A society that finds itself at the cross-roads in her history such as our own war-weary variety gains when the more initiated in the country speak out. How one wishes many more would come out of their own voluntary “closets” to offer solutions that we so badly need. Jolly (JS) embellishes his interesting piece with his depth both in language and literature where the old Civil service excelled…”position of first minority has been ceded to the Muslims” he laments. But I demur. Describing Tamils as “a minority” an academic friend reminds me, is a description that entered the Ceylon political lexicon in later. Prior to which we were identified as “Tamils” in a nascent nationalistic identity effort between two nations of the pre-Portugese reality.In introducing the "minority" label into the political lexicon those behind the project – either by omission or commission – were trying to emphasise on an imagined irrelevance to Tamil national status here. This, in recent times, one semi-literate took upon himself and expanded it to say “minorities must remember not to make too many demands”…

To say “Tamils have no friends in S.E.Asia” is to over-emphasise the present Jaffna Tamil complaint against India in general and Tamilnadu in particular. The fact is no one State/ethnic group took to the streets for days on, made the supreme sacrifice on multiple occaions, brought that populous state to a grind, created massive consciousness for the suffering Lankans than those Tamils across the Straits and pressured Delhi for intervention etc. How, except out of some peculiar prejudice, did our friend miss this point and thus fail to extend gratitude where it is due?

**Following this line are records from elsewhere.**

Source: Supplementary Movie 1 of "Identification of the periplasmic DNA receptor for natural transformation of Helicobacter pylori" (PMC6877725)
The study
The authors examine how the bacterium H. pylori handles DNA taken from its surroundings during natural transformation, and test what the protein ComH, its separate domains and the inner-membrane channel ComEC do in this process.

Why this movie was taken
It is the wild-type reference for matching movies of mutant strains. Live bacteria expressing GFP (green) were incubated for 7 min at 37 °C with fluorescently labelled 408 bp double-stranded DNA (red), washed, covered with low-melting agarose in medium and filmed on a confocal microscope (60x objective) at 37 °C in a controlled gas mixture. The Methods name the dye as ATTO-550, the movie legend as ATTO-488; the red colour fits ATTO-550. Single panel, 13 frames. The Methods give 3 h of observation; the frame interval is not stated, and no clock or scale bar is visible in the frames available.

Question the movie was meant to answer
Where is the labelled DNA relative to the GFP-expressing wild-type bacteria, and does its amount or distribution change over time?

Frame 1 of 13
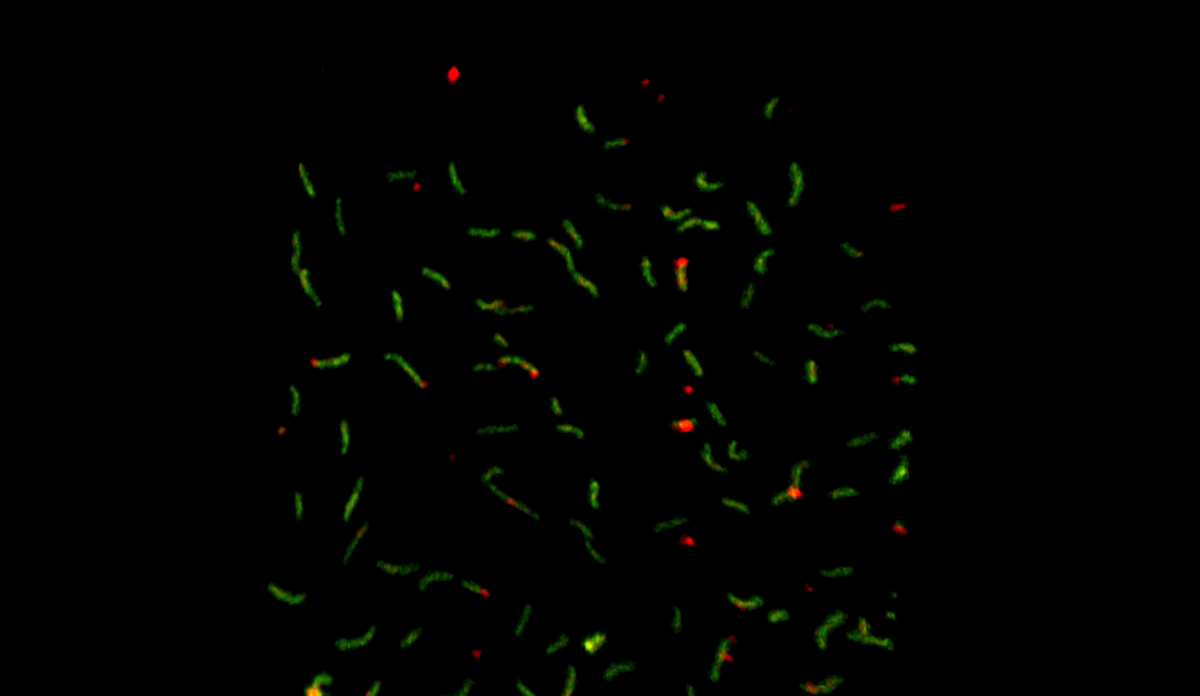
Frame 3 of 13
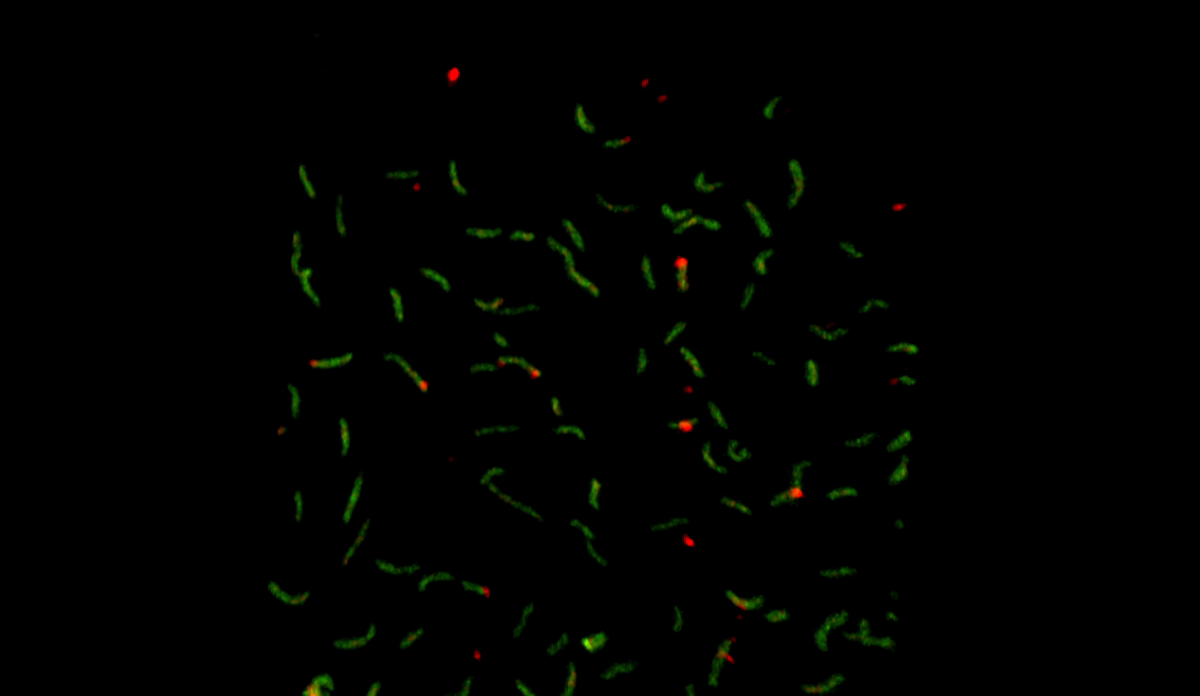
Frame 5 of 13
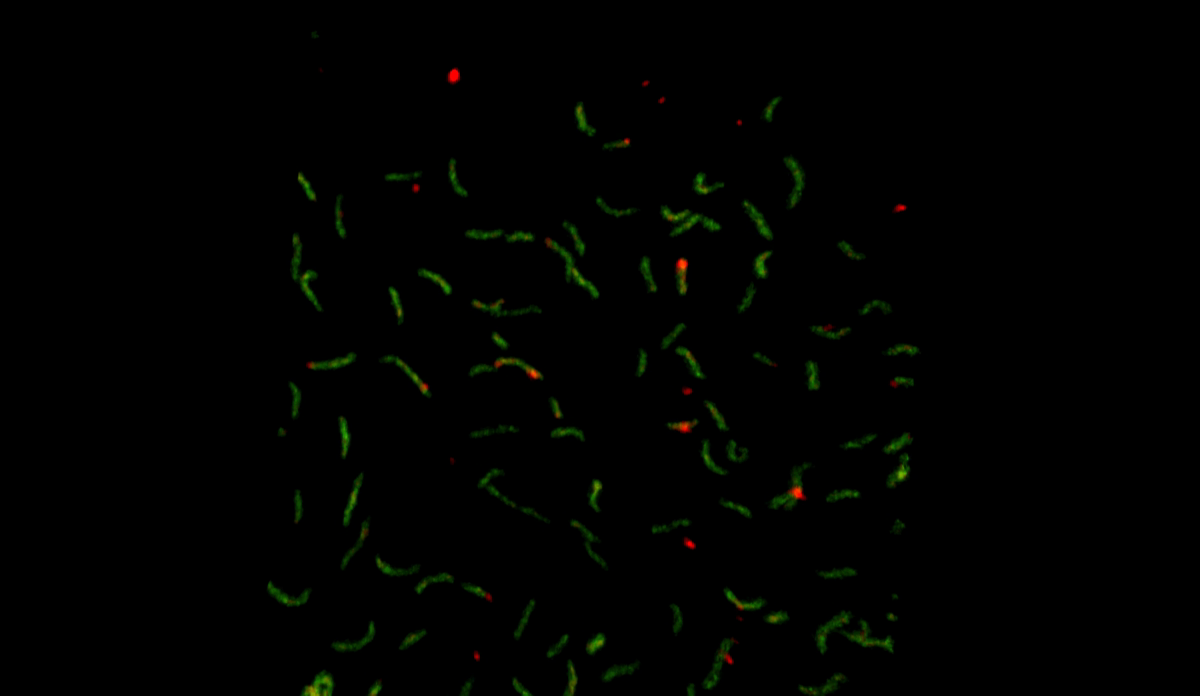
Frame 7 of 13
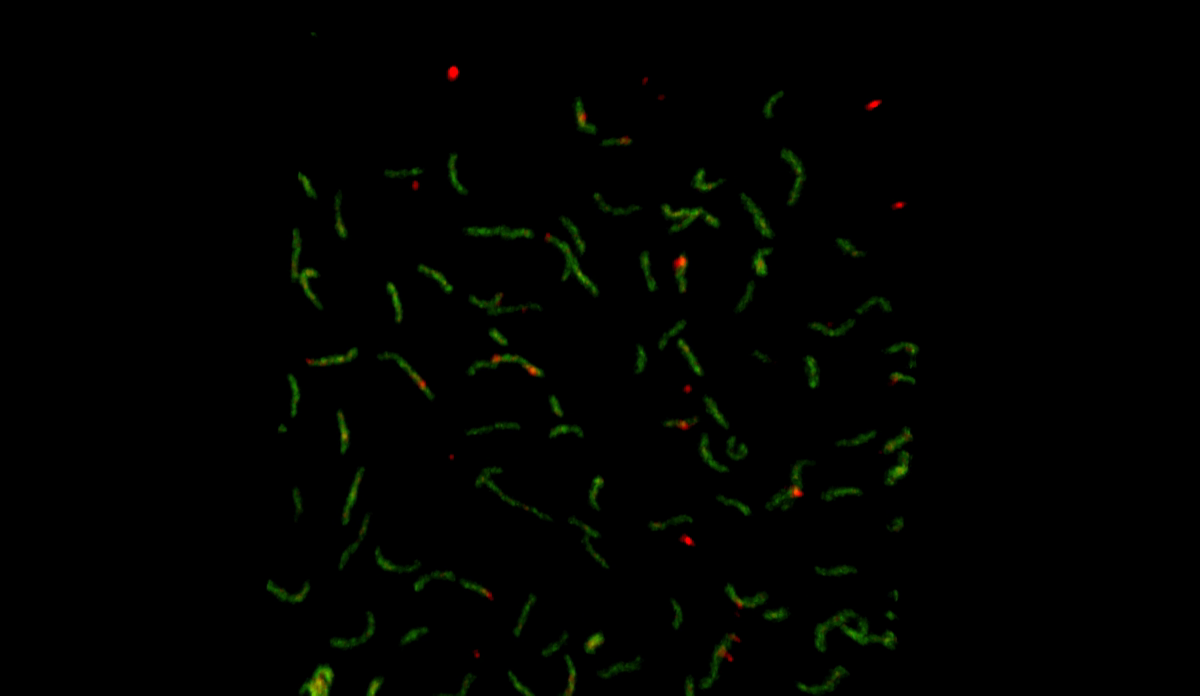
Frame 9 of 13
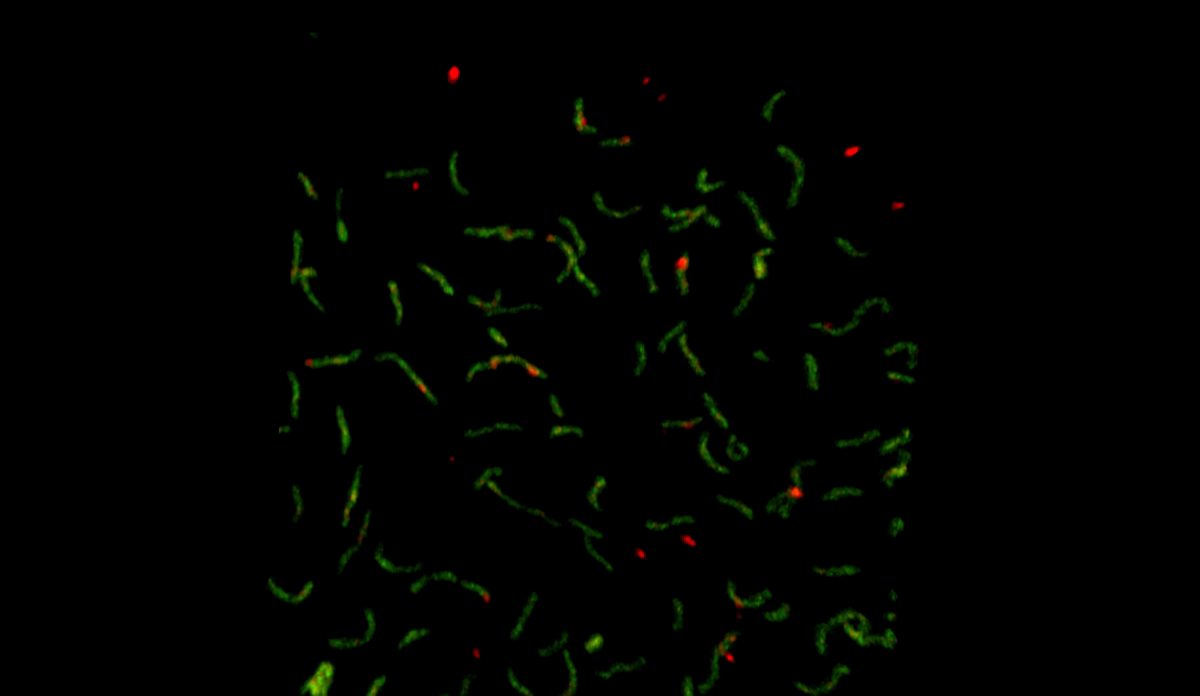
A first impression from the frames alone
Growing cells leave large DNA deposits behind but carry some polar foci outward. In four deposit-bearing sites, GFP comes to extend beyond a focus that was at or near a cell end in frame 1; around the junction deposit, arms are visible on more sides by frames 8-13. In at least two other rods the focus stays at the tip as the rod lengthens. Known sidewall growth predicts that material fixed to an inert pole rides outward. Being passed therefore suggests substrate-stuck DNA with the cell sliding past, a deposit outside the polar cap, or uneven tip extension. This is inference, but it could sort surface-stuck deposits from envelope-held ones without resolving the envelope. The two classes would then not be equally good evidence of uptake.

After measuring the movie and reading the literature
Growing bacteria outgrow some DNA spots at their tips
In three time-lapse films of growing Helicobacter, 7 of 12 scorable spots of labelled DNA that began at a cell tip were outgrown by that tip and 5 stayed on it, and spot brightness did not predict which; why is untested.

What cannot be tested comes first. None of the three films has DNase-treated cells, a wall label, or a strain unable to take up DNA. The cause of the behaviour below is therefore inference.

What is seen: I tracked 15 hand-picked DNA foci at or near cell tips. Of 12 that could be scored, 7 were outgrown by the tip and 5 stayed on it. In the wild-type film the long rod gains 34 px of green beyond its focus, the arched rod 16 px and the short bright rod 14.5 px, while those foci move 5.6, 0.5 and 2.1 px. The advance is steady and visible in green alone, without field drift. The junction deposit and left arch focus are confounded by neighbours. One rod clearly carries its focus outward; the horizontal rod mainly holds its pole still and grows at the other end. Both outcomes recur in the comEC and ComH-CTD films. Brightness overlaps between classes, so 'large deposits stay, polar foci ride' is not supported.

What it means: if a spot were tied to a uniformly stretching wall, even starting 6 px from the tip it would end 11 px away in the long rod, not 35. Of 5 passed foci where this could be computed, 2 exceed the prediction clearly, 2 by only 3-4 px, and the comEC one fits ordinary stretching. Two dividing daughters show foci 5-6 px short of the wall-bound position, one of them that same comEC cell, so its two tests disagree. Most foci, passed or not, barely move in the lab frame (8 of 12), which favours partial holding by glass, agarose or a clump. But stillness does not separate the classes, several still foci jitter more than cell-free clumps, and two passed foci shift 11-13 px. Foci also depend on uptake genes. DNA loosely held in the envelope, or uneven growth despite published sidewall-dispersed synthesis, remain open.

Passing a deposit can raise the share of red lying over GFP (0.41 to 0.96 in the long rod), but a deposit never passed also rises, and the ComH-CTD curve is flat, so the paper's strain comparison is not explained by it.

The source material read does not describe this; the authors concede microscopy cannot place the DNA. The nearest opened work is polar retention of E. coli surface spots. What remains new is a small description with undecided cause. Being passed does not, on this evidence, sort surface-stuck from taken-up DNA.

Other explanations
1. Taken-up DNA not rigidly tied to the wall lags as it grows. 0.2. For: focus formation needs uptake; seen in comEC and ComH-CTD cells; some foci shift. Against: 5 of 7 passed foci keep one lab position.
2. Deposit just off the polar cap plus ordinary sidewall stretch. 0.15. For: explains Movie 2 a to frame 9 (11.5 v 9.6-10.0 px) and nearly C and Movie 3 b; blur about 5 px. Against: A and Movie 3 e. Note that the Movie 2 septum test (frames 9-13) gives a 5 px lag, so the two tests on that cell do not agree.
3. Uneven growth near one end, focus on old wall. 0.15. For: in A most lengthening is on the focus side; septum-focus distances change little. Against: published synthesis is excluded from poles and dispersed along the sidewall (PMC7012605). Not tested here: GFP gives no wall marker.
4. Second cell, tilt or focus change. 0.05. Explains the left arch focus, the junction, late F and Movie 3 c; not isolated rods with steady advance.

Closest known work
Nearest opened: PMC3459847, E. coli outer-membrane spots diverge during sidewall growth and are retained at poles. Same: surface markers read against growth; polar retention resembles the carried foci. Differs: passages read show no marker that a tip grows past, and not DNA. Left as new: only the description of H. pylori tips outgrowing labelled DNA, 7 of 12.
PMC7012605 (opened): H. pylori wall synthesis dispersed on sidewall, excluded from poles; no DNA.
PMC5269756 (opened) and PMC13395361 (opened): H. pylori DNA foci counted; no growth tracking in passages read.
PMC3879209 (opened): V. cholerae ComEA clusters form then disperse in the periplasm.
PMC10046745 (opened): search words gave no match, so not assessed.
PMC8262900 and PMC12146716: listing only; DNA held at cell surface near poles, and DNA adsorbed to chitin.

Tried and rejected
Drift: excluded. Brightness as sorter: ranges overlap. Lab stillness as sorter: fails, 3 of 5 staying foci are also still. Ordinary stretch: not excluded for Movie 2 a, marginal for C and Movie 3 b. Movie 3 a whole-cell length (53 to 51 px) is invalid because it divides; E and Movie 3 b, c lengths touch the window edge. GFP texture as wall marker: too noisy; only 2 septa usable, with early septum minima unstable. Length thresholds 30-50% agree within about 3 px. Passing as a source of apparent internalisation: red share overlapping GFP rises in A 0.41 to 0.96 and Movie 3 a 0.40 to 0.94, and in E does not; overlapping area falls or is flat at other sites, and even the never-passed brightest deposit rises 0.16 to 0.42, so growth past a deposit is not the only cause. ComH-CTD cells pass foci yet their curve is flat: it does not explain the strain difference.

He angrily dismisses going into history “nobody gives a damn about the past” But the fact is in matters such as that have roots in both ancient history and geography the past cannot be ignored. In the Palestine,Kashmiri, Yugoslav, Soviet Republic experiences the past is/was at centre stage. The past in our case is relevant to the present and is necessary to define the future. As William Faulkner would say “the past has not died. It is not even past (It will never die)”……JS quite rightly condemns the treachery of past leaders in the dichotomy between promises and their redemption. He remembers CBK somewhat kindly. But it was she, inter alia, who came with the populist promise of bread at Rs.3/50 which went upto over Rs.15 (and then to Rs.30) and allowed “the robber barons to plunder” with some being allowed to use the address and the infra-structure of Temple Trees – no less. One wonders where was the spirit of justice in this once buxom-lass who who drank deep in the fountains of wisdom and social justice from that great land that gave the world Voltaire, Victor Hugo, Jean-Paul Sartre and even Danny the Red.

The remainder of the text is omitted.